Re-exploration of planned scenarios on live systems

A technical re-exploration of the attack vectors planned and executed during a TIBER test is an effective way to combine the expertise of the RT and the BT to practically show the offensive and defensive potential of an attack step or attack chain. Although this type of activity is quite resource-intensive in terms of preparation, it can deliver a highly comprehensive and detailed hands-on learning experience for the BT. For example, it might be very helpful in cases where the BT struggled to detect RT activities during a test. In this case, the RT and BT might engage in a collaborative attack recollection. Running through a chosen attack sequence step by step, the RT executes the respective TTPs while the BT can simultaneously provide corresponding defensive information (e.g. event notifications received, alerts, blocked executions, etc.). The two teams can together discuss (and document) the consequences of such an attack sequence and draw up preventive and/or reactive measures from their respective points of view.

This type of activity might include:

  • walking through an RT activity that was not visible in the BT logs during the testing phase;
  • walking through an RT activity that was visible in log entries, but the malicious activity was not detected by the BT during the testing phase;
  • walking through an RT activity that triggered an alert during testing but was not triaged properly;
  • walking through activities to which defensive responses were ineffective during testing;
  • walking through activities that triggered a defensive response that effectively closed the attack vector but was unable to prevent the attackers from meeting their objectives.

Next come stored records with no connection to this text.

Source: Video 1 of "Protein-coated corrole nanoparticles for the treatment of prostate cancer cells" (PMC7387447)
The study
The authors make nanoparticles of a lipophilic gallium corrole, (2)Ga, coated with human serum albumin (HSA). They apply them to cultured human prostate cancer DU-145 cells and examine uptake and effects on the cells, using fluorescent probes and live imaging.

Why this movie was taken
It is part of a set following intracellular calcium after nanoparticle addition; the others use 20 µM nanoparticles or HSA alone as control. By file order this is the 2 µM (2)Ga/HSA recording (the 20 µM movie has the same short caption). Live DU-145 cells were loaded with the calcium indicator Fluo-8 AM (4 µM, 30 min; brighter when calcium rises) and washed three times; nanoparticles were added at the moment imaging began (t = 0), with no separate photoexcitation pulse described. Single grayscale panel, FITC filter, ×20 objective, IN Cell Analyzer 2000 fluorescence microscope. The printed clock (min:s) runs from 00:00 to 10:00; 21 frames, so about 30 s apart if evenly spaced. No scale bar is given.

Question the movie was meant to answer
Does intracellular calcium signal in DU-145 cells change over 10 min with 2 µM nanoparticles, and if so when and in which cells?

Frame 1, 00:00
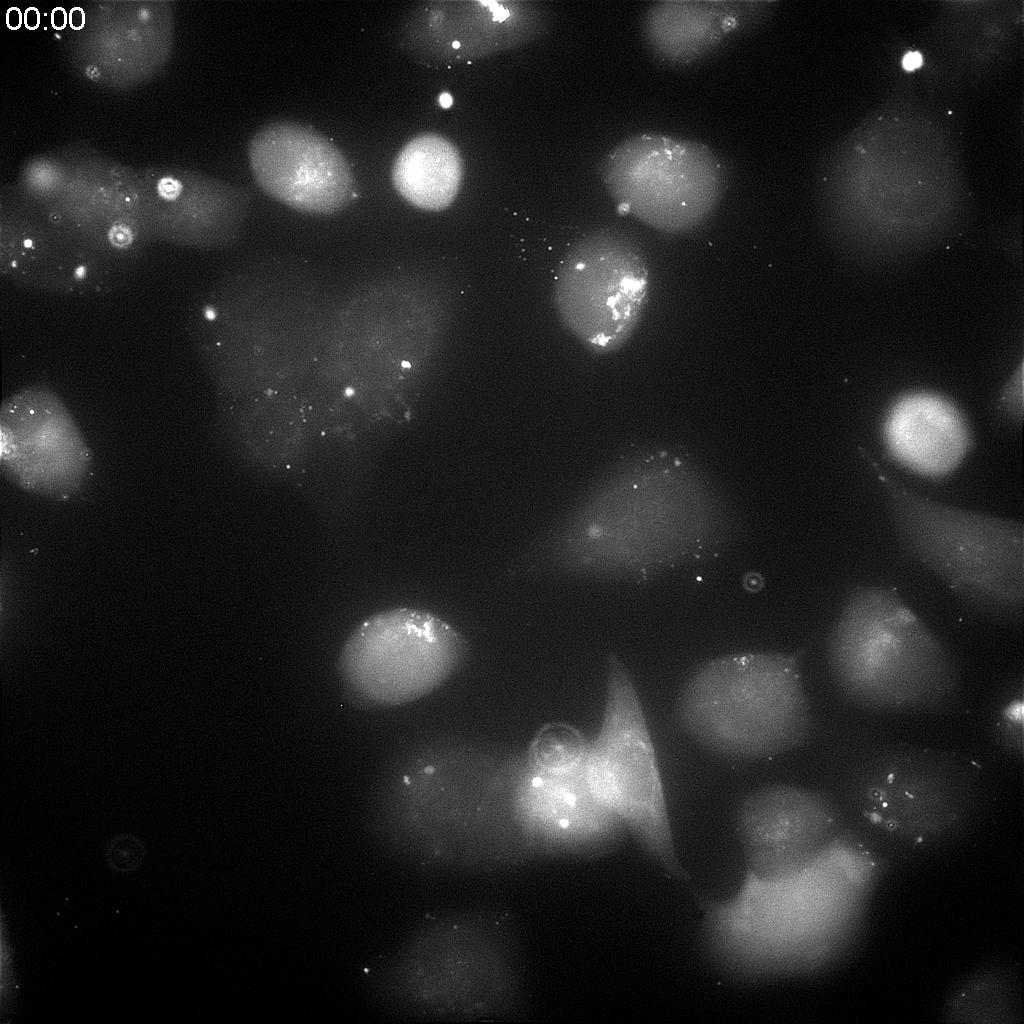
These DU-145 prostate cancer cells normally hold free cytosolic calcium near 100 nM, far below the level outside, by pumping it out across the plasma membrane and into the endoplasmic reticulum, with mitochondria buffering part of any surge. Opening channels in the membrane or the ER would raise it within seconds, and a leaky membrane or failing pumps could cause a slower, sustained rise. Esterases in the cells trap Fluo-8, which brightens when it binds calcium. The experiment asks whether 2 µM albumin-coated gallium corrole, probably taken up by endocytosis over minutes, disturbs this balance.

At the moment of addition the cells form a mixed baseline: spread cells glow faintly, while compact, rounded cells and a touching pair, one of them spindle-shaped, are several times brighter. Some bright cells may already have high calcium, but Fluo-8 is a single-wavelength dye, so thicker cell bodies and uneven loading could give the same pattern. Each cell is therefore best compared with itself later. Intense clusters at one side of several cells are probably dye held in vesicles or stuck to debris, and should not be read as local calcium release. The smooth, rounded bulge on the bright pair could be a membrane bleb or an out-of-focus particle. A single frame cannot show any response yet.

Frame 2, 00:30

Alternative defensive measures and potential offensive countermeasures might be discussed and practically evaluated to achieve a good understanding of the different possibilities of attack and defence. This type of activity requires close cooperation between RT and BT as well as an open and explorative spirit.

Alternative scenario: exploration on live systems

Technical explorations of relevant attack scenarios during the closure phase might not be limited to merely evaluating scenarios conducted during the test phase. Variations of tested attack scenarios as well as novel or more elaborate scenarios are constantly inspired during a TIBER test. These can often not be comprehensively evaluated during the testing phase due to time and other constraints. For example, there might not be sufficient time to test a potential attack vector due to its late point of discovery during the testing period or a high risk of system damage or BT detection.

This attack vector might be explored during the closure phase, since more time is available and the close cooperation with the BT could significantly reduce the identified risks. Although such reviews could be done in a theoretical manner, more detailed insights are often gained when testing is carried out on the actual systems. Alternative scenario explorations on live systems might contain:

  • a technical exploration of attack scenarios deviating from those conducted during the testing phase;
  • a technical exploration of tested attack scenarios applied to alternative target environments (e.g. execution in a Citrix environment instead of on a company laptop);
  • proof-of-concept (e.g. scenarios not conducted during testing due to a high risk of BT detection or system damage);
  • a technical exploration of novel TTPs which have emerged but could not be tested on the technical systems during the testing phase.
  • The technical exploration of alternative attack scenarios makes it possible to take an in-depth look at the consequences, potential detection and response measures for novel kinds of attacks. Since this is done in a collaborative manner, even aspects entailing a high degree of risk can be investigated to obtain very realistic results with a high level of technical detail.

  1. In some jurisdictions, PT is specified as a mandatory requirement in some national TIBER implementation guide.